Mike: Sitting at his desk our friend Jerry interrupts his telephone conversation, his eyes following a German ME-262 as it makes a low pass down the runway. As the WWII jet fighter disappears from sight he apologizes to the person on the other end of the line for his momentary distraction. What Jerry sees out the big picture windows of his office that overlook the ramp and runways of Ellington Field is what I call the "million dollar view" and every day brings something new that would jazz any pilot or airplane enthusiast.

Each airport has its own viewing value for the aviation spectator and depending on location that setting might be worth $20 thousand or $20 million, yet one doesn’t need to spend a fortune for an office on an airport to enjoy such scenery.

At Houston Hobby airport for instance, the city has set up observation areas adjacent to the approach end of the runways on the northwest and southeast sides of the airport. I often see people parked, eating lunch as airplanes come and go. Similar observation areas have been created at airports around the country. Ft. Lauderdale International and Ft. Lauderdale Executive airports in Florida offer picnic tables, and the radio conversations between the tower controllers and the pilots are piped through a public address system. An inexpensive scanner-type radio from RadioShack could provide the same opportunity to listen in.

While Ellington offers almost a constant stream of military and NASA aircraft, Galveston has a patio area near the ramp where people can watch the oil rig helicopters come and go, and planes from the Lone Star Flight Museum take flight. David Wayne Hooks airport in Tomball has a café with windows facing the ramp and runways and a park with a lake where the ducks will happily take your food scraps. Liberty may not have the traffic volume these other airports do but the beauty of this is that each airport is different; imagine sitting at a picnic table, sipping on a soda as a bright yellow J-3 Cub makes its way around the pattern practicing takeoffs and landings.

In Phoenix I used to ride my bike out to the ramp at the Williams Gateway Airport.
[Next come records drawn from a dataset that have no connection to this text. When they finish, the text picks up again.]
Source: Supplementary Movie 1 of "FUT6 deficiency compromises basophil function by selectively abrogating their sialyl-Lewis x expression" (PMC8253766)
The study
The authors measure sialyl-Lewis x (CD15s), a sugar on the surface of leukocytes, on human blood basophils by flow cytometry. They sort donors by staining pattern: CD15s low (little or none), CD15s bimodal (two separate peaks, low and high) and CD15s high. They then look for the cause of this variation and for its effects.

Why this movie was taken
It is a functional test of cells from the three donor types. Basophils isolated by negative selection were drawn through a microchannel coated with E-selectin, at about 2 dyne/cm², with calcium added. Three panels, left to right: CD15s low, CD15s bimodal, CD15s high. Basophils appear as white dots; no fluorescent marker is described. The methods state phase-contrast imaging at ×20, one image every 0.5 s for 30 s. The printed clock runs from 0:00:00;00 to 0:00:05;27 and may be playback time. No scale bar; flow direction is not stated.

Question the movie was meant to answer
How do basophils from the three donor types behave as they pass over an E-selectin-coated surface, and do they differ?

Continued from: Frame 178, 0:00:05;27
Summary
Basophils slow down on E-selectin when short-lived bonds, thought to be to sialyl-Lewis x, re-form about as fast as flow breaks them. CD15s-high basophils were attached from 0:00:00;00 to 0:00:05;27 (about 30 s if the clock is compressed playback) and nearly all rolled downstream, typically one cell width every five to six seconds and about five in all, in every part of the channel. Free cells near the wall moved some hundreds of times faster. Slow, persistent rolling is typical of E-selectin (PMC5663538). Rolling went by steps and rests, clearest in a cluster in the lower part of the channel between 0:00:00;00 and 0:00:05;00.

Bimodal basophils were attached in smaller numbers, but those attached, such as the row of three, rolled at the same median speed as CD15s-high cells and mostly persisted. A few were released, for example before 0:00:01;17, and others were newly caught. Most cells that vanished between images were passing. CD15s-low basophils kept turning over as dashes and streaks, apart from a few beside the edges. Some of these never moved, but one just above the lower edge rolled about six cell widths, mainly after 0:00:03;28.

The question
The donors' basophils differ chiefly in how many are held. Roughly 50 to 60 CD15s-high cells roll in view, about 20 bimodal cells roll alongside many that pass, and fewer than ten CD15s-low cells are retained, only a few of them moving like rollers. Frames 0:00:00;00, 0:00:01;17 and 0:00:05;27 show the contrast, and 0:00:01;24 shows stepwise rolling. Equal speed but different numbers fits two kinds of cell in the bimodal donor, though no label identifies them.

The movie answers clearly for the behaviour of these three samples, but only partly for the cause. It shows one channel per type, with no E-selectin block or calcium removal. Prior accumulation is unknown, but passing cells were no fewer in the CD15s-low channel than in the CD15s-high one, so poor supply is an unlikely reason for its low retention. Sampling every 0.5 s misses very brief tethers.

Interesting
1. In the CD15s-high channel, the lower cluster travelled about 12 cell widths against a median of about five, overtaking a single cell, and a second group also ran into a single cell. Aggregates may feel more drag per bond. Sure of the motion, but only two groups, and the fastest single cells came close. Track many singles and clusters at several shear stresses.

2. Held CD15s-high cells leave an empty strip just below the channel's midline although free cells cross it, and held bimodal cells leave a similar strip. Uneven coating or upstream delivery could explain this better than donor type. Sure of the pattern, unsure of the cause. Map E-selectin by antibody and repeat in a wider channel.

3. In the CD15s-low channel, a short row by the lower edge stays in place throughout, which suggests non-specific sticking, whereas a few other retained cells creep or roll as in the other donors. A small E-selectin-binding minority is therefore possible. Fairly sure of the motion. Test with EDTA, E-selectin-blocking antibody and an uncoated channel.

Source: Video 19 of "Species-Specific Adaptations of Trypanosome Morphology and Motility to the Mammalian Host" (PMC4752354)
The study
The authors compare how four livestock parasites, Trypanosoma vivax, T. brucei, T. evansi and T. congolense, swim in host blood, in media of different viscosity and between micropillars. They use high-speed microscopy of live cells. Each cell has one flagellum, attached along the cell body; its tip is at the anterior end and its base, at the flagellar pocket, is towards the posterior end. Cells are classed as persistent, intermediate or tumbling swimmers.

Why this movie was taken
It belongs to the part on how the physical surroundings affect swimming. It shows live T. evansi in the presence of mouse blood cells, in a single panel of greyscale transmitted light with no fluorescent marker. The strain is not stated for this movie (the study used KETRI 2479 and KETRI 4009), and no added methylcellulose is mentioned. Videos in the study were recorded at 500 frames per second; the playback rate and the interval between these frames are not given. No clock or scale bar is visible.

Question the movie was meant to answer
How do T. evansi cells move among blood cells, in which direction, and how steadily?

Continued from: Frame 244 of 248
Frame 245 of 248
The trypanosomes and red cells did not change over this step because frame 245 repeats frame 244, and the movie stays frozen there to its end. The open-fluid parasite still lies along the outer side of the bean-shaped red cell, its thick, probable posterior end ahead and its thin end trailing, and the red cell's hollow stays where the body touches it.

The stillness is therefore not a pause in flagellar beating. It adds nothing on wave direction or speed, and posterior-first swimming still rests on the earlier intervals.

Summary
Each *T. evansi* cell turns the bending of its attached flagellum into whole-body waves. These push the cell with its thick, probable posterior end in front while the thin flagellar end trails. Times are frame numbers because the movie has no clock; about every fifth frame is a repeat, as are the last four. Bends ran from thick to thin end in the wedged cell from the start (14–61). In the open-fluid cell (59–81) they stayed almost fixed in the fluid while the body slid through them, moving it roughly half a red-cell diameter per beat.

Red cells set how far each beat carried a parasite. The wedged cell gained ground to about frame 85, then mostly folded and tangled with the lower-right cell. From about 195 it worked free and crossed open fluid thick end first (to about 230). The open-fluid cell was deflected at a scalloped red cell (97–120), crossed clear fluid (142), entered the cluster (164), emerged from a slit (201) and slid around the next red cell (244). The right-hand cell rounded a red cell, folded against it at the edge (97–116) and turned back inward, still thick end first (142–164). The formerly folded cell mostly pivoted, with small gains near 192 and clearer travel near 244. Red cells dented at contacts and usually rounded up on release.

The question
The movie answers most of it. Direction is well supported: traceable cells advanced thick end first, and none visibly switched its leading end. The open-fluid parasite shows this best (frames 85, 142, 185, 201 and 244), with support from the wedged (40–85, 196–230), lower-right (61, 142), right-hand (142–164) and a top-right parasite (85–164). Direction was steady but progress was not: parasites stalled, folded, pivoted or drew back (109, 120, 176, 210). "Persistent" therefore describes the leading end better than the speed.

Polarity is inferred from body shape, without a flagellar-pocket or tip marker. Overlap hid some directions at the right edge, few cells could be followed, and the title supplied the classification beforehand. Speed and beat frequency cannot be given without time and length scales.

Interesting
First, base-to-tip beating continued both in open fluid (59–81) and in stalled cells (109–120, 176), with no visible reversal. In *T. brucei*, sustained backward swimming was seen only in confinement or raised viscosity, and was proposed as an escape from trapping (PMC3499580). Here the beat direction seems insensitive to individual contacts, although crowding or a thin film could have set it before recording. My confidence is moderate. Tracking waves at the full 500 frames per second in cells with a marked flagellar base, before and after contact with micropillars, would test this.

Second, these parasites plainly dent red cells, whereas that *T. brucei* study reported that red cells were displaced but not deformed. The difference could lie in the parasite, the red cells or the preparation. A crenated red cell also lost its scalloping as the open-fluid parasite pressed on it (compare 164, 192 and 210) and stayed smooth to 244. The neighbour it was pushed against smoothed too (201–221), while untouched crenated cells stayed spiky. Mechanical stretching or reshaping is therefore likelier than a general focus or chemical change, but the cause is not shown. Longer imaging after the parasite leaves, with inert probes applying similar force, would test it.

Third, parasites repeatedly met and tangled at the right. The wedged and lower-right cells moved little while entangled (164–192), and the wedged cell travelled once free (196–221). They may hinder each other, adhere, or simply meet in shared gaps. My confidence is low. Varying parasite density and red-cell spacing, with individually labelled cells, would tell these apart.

The view there was breathtaking, not unlike Ellington where a lot of military traffic performed impromptu airshows, but with the Superstition Mountain Wilderness all around, an almost vertical red and brown mastiff topped by a strange wind-blown rock formation called the Hoodoos. In Eagle, Colorado I’d sit by the fireplace in the lobby of the Vail Valley Jet Center watching aircraft landing against the backdrop of Rocky Mountain peaks alighted in Aspens regaled in full fall colors, and patches of snow here and there. In the Caribbean I’ve munched on fries at a small beachfront restaurant next to an airstrip while boats lazily drift along in turquoise waters of a half-moon shaped bay surrounded by white sandy beaches.

All of these are wonderful experiences but the greatest views I have had the privilege to behold are looks on the faces of little kids experiencing the thrill and wonder of flight for the first time as they look out those cockpit windows at the far horizon and imagining what lies just beyond. For a great example, search on the Internet for a video called Lainey’s First Airplane Ride, and you’ll see what I mean. It’s priceless.